The script performs the following operations:
- Logging Setup
- Configures a log file to track execution progress and errors.
- Ontology Initialization
- Loads and parses CEDS and Extension ontology RDF and TTL files into an RDFLib graph.
- CSV Parsing
- Reads the class-property mappings from the CSV and resolves each identifier to a full URI based on its namespace.
- SHACL Graph Creation
- Builds a secondary RDF graph where SHACL NodeShapes and PropertyShapes are constructed based on the mappings and class hierarchy.
- Shape Enrichment
- Adds SHACL-specific constraints such as ignored properties and property ranges. Where applicable, it references parent classes.
- Output
- The final SHACL file is saved to a temporary location as 'Filtered_SHACL.ttl'.

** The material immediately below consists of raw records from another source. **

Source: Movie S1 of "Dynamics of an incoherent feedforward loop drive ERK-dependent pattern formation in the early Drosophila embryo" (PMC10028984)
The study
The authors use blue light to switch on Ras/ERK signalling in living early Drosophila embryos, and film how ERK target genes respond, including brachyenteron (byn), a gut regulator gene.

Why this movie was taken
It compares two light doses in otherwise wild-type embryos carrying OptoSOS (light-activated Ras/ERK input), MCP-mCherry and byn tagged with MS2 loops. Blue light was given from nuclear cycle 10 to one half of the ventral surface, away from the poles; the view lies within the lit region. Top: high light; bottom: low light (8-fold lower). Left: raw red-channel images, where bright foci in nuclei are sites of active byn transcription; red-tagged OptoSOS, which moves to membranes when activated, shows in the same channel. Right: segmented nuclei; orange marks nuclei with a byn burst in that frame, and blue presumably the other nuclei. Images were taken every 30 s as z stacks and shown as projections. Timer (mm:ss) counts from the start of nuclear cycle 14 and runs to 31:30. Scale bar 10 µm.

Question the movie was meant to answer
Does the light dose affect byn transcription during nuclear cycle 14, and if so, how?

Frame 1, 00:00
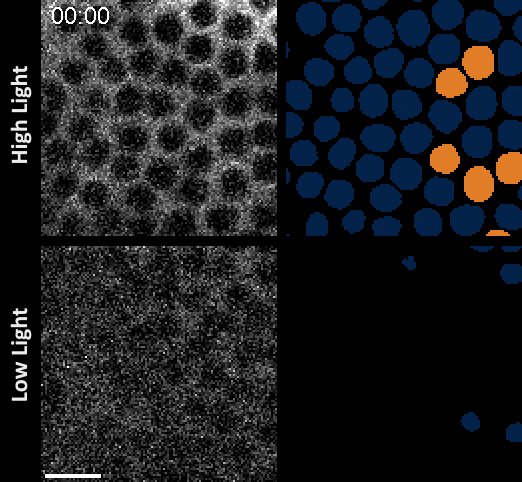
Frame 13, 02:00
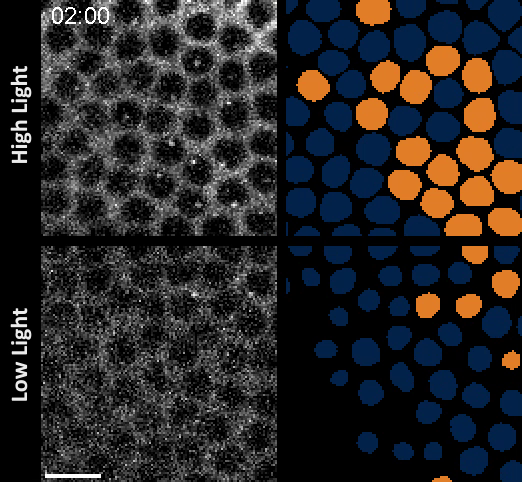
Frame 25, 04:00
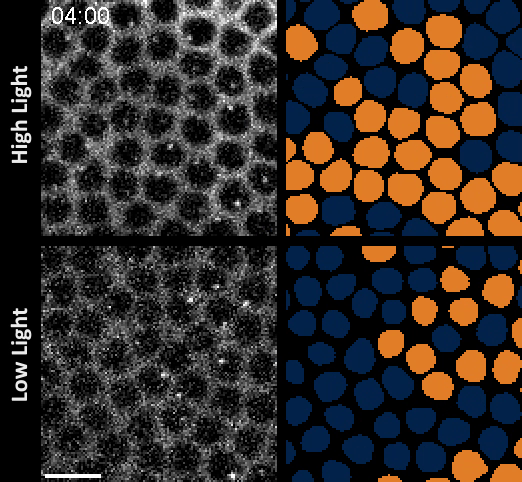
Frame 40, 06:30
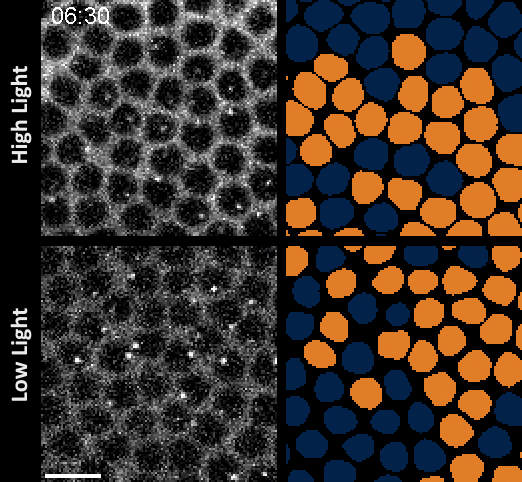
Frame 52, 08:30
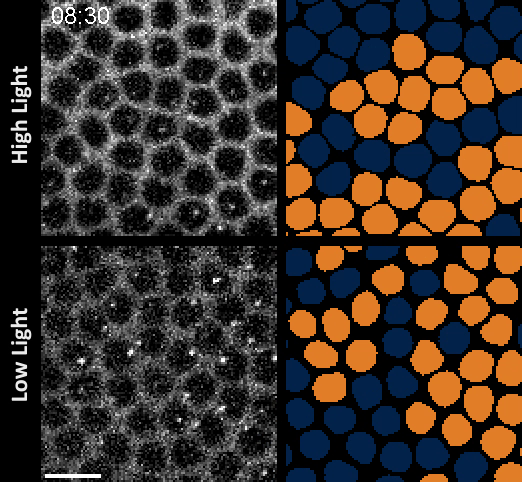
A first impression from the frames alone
Light dose sets how long byn stays on: strong Ras input gives a transient pulse, weak input sustained bursting. Seen: the strongly driven embryo reaches about 30 scored nuclei by 04:00, falls from about 09:00, has about 8 at 12:30 and none from 21:30 apart from one doubtful single-frame call. The weakly driven embryo reaches about 35 and still has about 24 at 31:30. More input to an activating pathway therefore produces less total byn activity time. A simple activation threshold predicts that higher dose gives equal or longer firing. Inference: strong ERK also engages a slower inhibitory arm (an incoherent feedforward repressor such as Huckebein, or pathway feedback), so the gene reads dose as duration. Low-light nuclei firing at the same age argue against a general cycle 14 shutdown.

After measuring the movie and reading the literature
Stronger signal makes gut gene switch off sooner
In the two fly embryos filmed here, strong artificial Ras/ERK signalling turns the gut gene brachyenteron on only briefly (0 of 42 tracked nuclei firing at or after 25 min), while eight-fold weaker signalling keeps it firing (32 of 36); this is real, and it is the headline result of the paper the movie comes from.

Brachyenteron (byn), a gut regulator gene, responds to the amount of Ras/ERK signalling by changing how long it stays on. None of 42 tracked nuclei in the strongly lit embryo is scored as firing at or after 25 min, against 32 of 36 in the embryo given eight-fold less light; median last bursts are 11.5 and 30.5 min. These are two embryos, so replication must come from the paper (Fig 1F, four embryos per dose). Movie S5's lit half cannot serve, because image matching shows it is the same high-light embryo turned by 90 degrees.

The difference is in the raw images too. The fraction of nuclei with a bright spot falls from about 0.4 to about 0.05 under high light and stays near 0.3 late under low light; raw excess signal per nucleus is 202 against 462 grey-min. Several measurements narrow the claim. Raw-only on-times differ less than the manual scores (5.5 against 8.3 min at one threshold, 3.0 against 6.2 at a stricter one). Late low-light bursts are dim: 38% of scored nuclei pass my threshold, though only 5% of unscored ones do. Bright synthetic spots are recovered 94% of the time in late high-light nuclei, dim ones only 24%, so faint residual firing is not excluded. A mask flash at 08:00 and a clock offset of a few minutes do not change the result.

Less total byn output is seen per nucleus in this field only: across the viewing region high light makes about twice as many nuclei burst (Fig S1A).

Contrasting cases argue against an early, age-driven shutdown. Unlit neighbours in the same embryo fire longer, 44/85 at 15 min, although only 5/88 at 31.5 min. Nuclei given high light only until cycle 13 fire on, 32/34 at or after 25 min.

The movie shows byn timing; the cause is not seen in it. The authors provide the mechanism the first reader guessed: tll fast at both doses, hkb later and dose-dependent, Hkb protein appearing between 10 and 25 min, and byn prolonged by shorter light. Hkb's necessity was not tested genetically in what I read, hkb fires in 4/7 low-light embryos, and ERK feedback may contribute.

The finding is Figure 1's title and part of the abstract: confirmed, not new. A gradient of shut-off inside the lit half (Spearman -0.46) is one embryo, confounded, and largely visible in Fig S4B.

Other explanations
1. ERK input lost, or MCP undetectable, after about 9 min of high light. Against: OptoSOS stays on membranes to the end; bright synthetic spots are recovered 94%. For: dim spots are not (24%), and ERK was not filmed over time here. 5%.
2. Feedback desensitising ERK or its targets under strong light. For: tll and hkb both fade after 15 min (Fig S2C-D). Against: they fade at both doses; removing light at NC13 prolongs byn. 12% as a main cause; may contribute.
3. General NC14 shutdown or clock mismatch. Against: low-light, S3 and same-embryo unlit nuclei of the same age fire; the offset is only minutes. For: the unlit half also falls to 5/88 by 31.5 min, so byn does wane with age even there. 2% as the cause of the early shut-off.
4. Blue-light damage. Against: S3 had the same intensity until NC13 and fires. It had no NC14 light, so continued exposure is not excluded directly. 2%.
5. Scoring artefact. Masks are manual and more generous than my detector in low light, but on/off masks track raw brightness (AUC 0.69-0.75 low, 0.81-0.96 high) and the late raw difference remains. Under 2%.

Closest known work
Nearest opened: PMC10028984 (the source): same result, replicated, same incoherent feedforward explanation; nothing in the finding is left as new. PMC13252119 (opened at matching passages): later optogenetic ERK-dose work where low doses sustain Abd-B; cites byn as initially broad and then refining; different gene. PMC10482391 (Development version of the source): tried, not in the open collection. PMC5791662 (search abstract only): Nodal/Fgf/Dusp4 incoherent feedforward in zebrafish; same logic, different system. Keenan et al. 2022 (not opened; as cited by the source): transient byn at the pole, sustained further in, under the natural gradient.

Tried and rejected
Loss of detection under bright membranes: rejected for bright spots only. Clock mismatch: real, too small. All-orange masks at 08:00: not matched in raw spots, treated as a glitch. Movie S5 as a replicate: rejected, same embryo. 'Less total byn activity' for the whole region: narrowed to per nucleus in this field. Movies S2 and S4 show tll and hkb; sampled frames only. Five literature searches found no independent report of the dose effect.

The script expects the following files when prompted:
- Ontology file for the CEDS ontology.
- Ontology file for the Extension ontology.
- Input CSV with Class and Property mappings.
- Extension Namespace
- Extension Namespace abbreviation
The tool generates a SHACL file containing NodeShapes and PropertyShapes filtered by the given mappings. The file is saved to:
Filtered_SHACL.ttl
The script can be run directly via command line:
python create_shacl.py
This document serves as an entry point to users tasked with the creation of SHACL documents for the purpose of supporting agency data collection. This includes identifying the inputs, the outputs and the means for translating between the two. Additionally, an abbreviated background overview of major concepts is also provided.
As shown below, the path to generating SHACL file(s) that will ensure data are collected in a consistent and accurate manner requires several steps.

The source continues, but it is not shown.